YOUR GOAL: Up to and including the line containing "Why this movie was taken", retype each line of the listing below exactly, beginning with the first.

__________________________________________________

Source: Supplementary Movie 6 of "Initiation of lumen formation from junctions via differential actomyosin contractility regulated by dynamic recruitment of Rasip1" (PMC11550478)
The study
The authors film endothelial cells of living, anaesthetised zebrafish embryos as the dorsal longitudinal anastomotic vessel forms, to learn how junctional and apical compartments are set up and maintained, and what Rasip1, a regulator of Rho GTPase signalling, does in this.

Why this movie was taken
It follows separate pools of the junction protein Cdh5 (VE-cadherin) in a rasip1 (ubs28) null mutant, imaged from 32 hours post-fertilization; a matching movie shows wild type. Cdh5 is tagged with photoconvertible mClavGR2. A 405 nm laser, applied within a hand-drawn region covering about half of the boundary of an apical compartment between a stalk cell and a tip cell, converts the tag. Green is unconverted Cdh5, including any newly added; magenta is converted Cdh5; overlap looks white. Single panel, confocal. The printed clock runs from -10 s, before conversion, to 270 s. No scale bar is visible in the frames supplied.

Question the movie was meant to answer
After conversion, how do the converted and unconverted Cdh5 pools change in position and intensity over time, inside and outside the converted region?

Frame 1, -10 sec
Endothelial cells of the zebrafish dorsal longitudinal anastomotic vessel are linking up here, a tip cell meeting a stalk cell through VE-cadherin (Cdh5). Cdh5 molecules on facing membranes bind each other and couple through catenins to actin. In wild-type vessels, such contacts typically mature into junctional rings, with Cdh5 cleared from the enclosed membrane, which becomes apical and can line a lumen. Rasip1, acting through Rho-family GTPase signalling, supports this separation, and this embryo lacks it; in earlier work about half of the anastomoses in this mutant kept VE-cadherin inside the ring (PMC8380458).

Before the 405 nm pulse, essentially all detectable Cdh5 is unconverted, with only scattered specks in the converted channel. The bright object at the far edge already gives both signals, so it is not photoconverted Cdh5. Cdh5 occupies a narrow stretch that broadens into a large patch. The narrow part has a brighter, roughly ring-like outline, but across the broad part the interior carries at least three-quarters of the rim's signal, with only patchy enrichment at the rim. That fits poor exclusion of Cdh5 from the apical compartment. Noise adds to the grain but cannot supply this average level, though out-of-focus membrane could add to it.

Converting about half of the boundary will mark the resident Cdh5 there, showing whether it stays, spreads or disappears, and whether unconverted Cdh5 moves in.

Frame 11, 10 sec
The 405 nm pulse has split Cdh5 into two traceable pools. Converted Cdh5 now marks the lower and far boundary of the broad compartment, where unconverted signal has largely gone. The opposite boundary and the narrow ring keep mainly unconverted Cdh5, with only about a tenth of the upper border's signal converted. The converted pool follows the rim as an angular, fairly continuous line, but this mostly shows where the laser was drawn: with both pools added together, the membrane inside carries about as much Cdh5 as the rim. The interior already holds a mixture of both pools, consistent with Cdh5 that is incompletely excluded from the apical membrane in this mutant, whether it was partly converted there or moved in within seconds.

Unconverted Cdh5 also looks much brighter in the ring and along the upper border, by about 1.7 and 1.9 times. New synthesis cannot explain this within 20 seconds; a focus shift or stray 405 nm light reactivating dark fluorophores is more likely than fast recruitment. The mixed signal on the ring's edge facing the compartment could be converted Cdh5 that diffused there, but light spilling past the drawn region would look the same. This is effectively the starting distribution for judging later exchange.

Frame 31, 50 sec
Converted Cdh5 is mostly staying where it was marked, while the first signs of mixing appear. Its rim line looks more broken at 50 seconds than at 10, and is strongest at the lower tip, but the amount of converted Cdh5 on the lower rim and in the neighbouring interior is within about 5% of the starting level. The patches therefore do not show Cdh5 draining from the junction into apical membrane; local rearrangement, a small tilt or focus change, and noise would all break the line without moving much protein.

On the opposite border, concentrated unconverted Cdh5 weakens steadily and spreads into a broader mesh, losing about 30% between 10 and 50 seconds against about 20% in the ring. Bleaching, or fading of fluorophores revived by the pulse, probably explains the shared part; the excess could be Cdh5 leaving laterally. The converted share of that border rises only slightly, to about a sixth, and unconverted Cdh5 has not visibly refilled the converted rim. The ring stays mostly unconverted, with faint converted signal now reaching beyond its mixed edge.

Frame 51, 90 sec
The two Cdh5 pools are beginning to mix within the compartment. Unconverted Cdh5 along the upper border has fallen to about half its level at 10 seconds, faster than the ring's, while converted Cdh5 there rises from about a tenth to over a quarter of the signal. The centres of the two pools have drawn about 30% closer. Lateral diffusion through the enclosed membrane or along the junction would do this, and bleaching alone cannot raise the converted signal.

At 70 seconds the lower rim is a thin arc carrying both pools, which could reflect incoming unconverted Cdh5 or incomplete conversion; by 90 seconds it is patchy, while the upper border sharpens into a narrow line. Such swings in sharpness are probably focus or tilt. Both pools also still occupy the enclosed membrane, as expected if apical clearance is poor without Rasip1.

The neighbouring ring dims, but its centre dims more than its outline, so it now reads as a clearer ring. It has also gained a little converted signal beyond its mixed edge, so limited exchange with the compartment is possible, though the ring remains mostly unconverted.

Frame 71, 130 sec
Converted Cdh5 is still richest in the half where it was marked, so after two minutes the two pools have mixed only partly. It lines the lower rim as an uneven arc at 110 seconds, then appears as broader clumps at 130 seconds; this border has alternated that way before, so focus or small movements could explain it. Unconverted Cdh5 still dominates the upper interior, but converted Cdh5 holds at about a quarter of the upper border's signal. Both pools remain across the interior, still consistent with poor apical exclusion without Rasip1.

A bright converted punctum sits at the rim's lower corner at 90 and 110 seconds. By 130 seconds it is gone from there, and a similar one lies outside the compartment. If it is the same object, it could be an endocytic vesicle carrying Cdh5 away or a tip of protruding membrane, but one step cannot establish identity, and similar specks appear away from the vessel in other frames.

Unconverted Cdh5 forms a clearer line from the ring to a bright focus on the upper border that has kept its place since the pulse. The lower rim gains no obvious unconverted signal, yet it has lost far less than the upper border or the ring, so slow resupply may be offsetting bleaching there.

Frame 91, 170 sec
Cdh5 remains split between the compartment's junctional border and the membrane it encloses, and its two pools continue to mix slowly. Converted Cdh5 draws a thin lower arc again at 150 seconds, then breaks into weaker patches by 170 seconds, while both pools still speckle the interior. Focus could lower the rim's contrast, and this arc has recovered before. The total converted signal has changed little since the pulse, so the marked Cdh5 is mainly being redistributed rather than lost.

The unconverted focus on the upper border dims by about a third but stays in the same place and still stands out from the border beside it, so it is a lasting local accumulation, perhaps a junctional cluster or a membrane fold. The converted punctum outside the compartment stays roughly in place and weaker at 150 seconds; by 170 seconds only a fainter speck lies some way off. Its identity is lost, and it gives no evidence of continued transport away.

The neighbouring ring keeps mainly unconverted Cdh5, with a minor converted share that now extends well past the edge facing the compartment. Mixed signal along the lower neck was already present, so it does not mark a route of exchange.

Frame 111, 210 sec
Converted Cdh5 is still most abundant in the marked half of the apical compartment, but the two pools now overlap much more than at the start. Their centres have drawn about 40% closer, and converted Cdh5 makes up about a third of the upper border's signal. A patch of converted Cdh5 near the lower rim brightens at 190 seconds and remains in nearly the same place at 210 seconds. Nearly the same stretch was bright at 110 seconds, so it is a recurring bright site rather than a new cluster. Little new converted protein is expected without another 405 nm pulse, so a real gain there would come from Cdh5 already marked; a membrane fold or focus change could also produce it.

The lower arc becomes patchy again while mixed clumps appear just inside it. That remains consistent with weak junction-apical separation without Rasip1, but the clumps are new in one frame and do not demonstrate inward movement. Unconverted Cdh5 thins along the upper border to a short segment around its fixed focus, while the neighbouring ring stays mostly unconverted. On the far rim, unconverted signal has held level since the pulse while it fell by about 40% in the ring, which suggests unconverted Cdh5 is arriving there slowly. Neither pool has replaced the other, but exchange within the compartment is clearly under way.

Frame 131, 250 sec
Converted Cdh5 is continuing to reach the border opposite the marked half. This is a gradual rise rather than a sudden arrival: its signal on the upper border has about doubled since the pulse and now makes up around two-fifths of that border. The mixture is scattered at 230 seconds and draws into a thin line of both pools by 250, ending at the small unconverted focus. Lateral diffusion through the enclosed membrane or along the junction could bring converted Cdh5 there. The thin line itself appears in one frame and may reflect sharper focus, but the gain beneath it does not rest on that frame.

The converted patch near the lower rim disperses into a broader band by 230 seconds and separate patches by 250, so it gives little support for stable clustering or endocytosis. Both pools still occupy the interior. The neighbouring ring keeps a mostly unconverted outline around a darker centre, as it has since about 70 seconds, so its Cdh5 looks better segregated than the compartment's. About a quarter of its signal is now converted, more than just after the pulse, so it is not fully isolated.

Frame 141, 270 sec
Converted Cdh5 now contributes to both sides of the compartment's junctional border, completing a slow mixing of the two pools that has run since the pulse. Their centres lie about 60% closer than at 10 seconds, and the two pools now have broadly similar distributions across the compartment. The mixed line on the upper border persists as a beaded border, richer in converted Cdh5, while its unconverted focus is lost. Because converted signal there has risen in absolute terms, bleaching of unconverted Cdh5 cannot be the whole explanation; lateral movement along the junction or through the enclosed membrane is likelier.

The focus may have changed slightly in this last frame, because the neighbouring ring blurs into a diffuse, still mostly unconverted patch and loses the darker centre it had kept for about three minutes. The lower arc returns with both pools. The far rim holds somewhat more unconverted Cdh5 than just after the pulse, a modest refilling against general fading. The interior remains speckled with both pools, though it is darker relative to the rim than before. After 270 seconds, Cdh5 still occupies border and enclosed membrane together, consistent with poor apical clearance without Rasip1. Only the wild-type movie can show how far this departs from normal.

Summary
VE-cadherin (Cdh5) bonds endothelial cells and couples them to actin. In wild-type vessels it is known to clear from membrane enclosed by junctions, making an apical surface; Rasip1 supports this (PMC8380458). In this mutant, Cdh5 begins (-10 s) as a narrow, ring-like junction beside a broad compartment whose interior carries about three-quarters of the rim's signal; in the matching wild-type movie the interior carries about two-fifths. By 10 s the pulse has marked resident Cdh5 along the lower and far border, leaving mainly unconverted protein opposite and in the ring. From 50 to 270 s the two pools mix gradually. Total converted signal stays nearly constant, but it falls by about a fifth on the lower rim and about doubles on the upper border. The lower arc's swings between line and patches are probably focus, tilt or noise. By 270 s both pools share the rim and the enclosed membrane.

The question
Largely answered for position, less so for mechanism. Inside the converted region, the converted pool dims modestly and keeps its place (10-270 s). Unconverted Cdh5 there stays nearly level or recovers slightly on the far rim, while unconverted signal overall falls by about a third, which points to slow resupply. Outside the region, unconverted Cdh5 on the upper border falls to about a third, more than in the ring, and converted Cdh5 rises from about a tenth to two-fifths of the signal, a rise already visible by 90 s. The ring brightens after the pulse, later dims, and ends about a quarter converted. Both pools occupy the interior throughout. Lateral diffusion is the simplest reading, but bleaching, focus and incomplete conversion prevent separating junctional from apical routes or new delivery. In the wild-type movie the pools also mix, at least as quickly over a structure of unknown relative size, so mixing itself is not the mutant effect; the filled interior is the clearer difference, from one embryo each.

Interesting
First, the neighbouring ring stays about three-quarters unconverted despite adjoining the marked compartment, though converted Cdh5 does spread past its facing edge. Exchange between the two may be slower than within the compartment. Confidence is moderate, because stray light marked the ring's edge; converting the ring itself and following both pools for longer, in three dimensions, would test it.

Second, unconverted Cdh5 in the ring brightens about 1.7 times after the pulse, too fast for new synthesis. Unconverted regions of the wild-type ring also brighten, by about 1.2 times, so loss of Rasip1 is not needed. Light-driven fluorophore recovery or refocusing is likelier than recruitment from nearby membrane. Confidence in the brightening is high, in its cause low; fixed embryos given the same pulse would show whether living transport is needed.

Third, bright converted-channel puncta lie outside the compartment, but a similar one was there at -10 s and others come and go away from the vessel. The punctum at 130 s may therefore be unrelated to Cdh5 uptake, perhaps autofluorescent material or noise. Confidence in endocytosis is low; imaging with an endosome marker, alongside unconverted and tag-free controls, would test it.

__________________________________________________

TASK RESPONSE:
Source: Supplementary Movie 6 of "Initiation of lumen formation from junctions via differential actomyosin contractility regulated by dynamic recruitment of Rasip1" (PMC11550478)
The study
The authors film endothelial cells of living, anaesthetised zebrafish embryos as the dorsal longitudinal anastomotic vessel forms, to learn how junctional and apical compartments are set up and maintained, and what Rasip1, a regulator of Rho GTPase signalling, does in this.

Why this movie was taken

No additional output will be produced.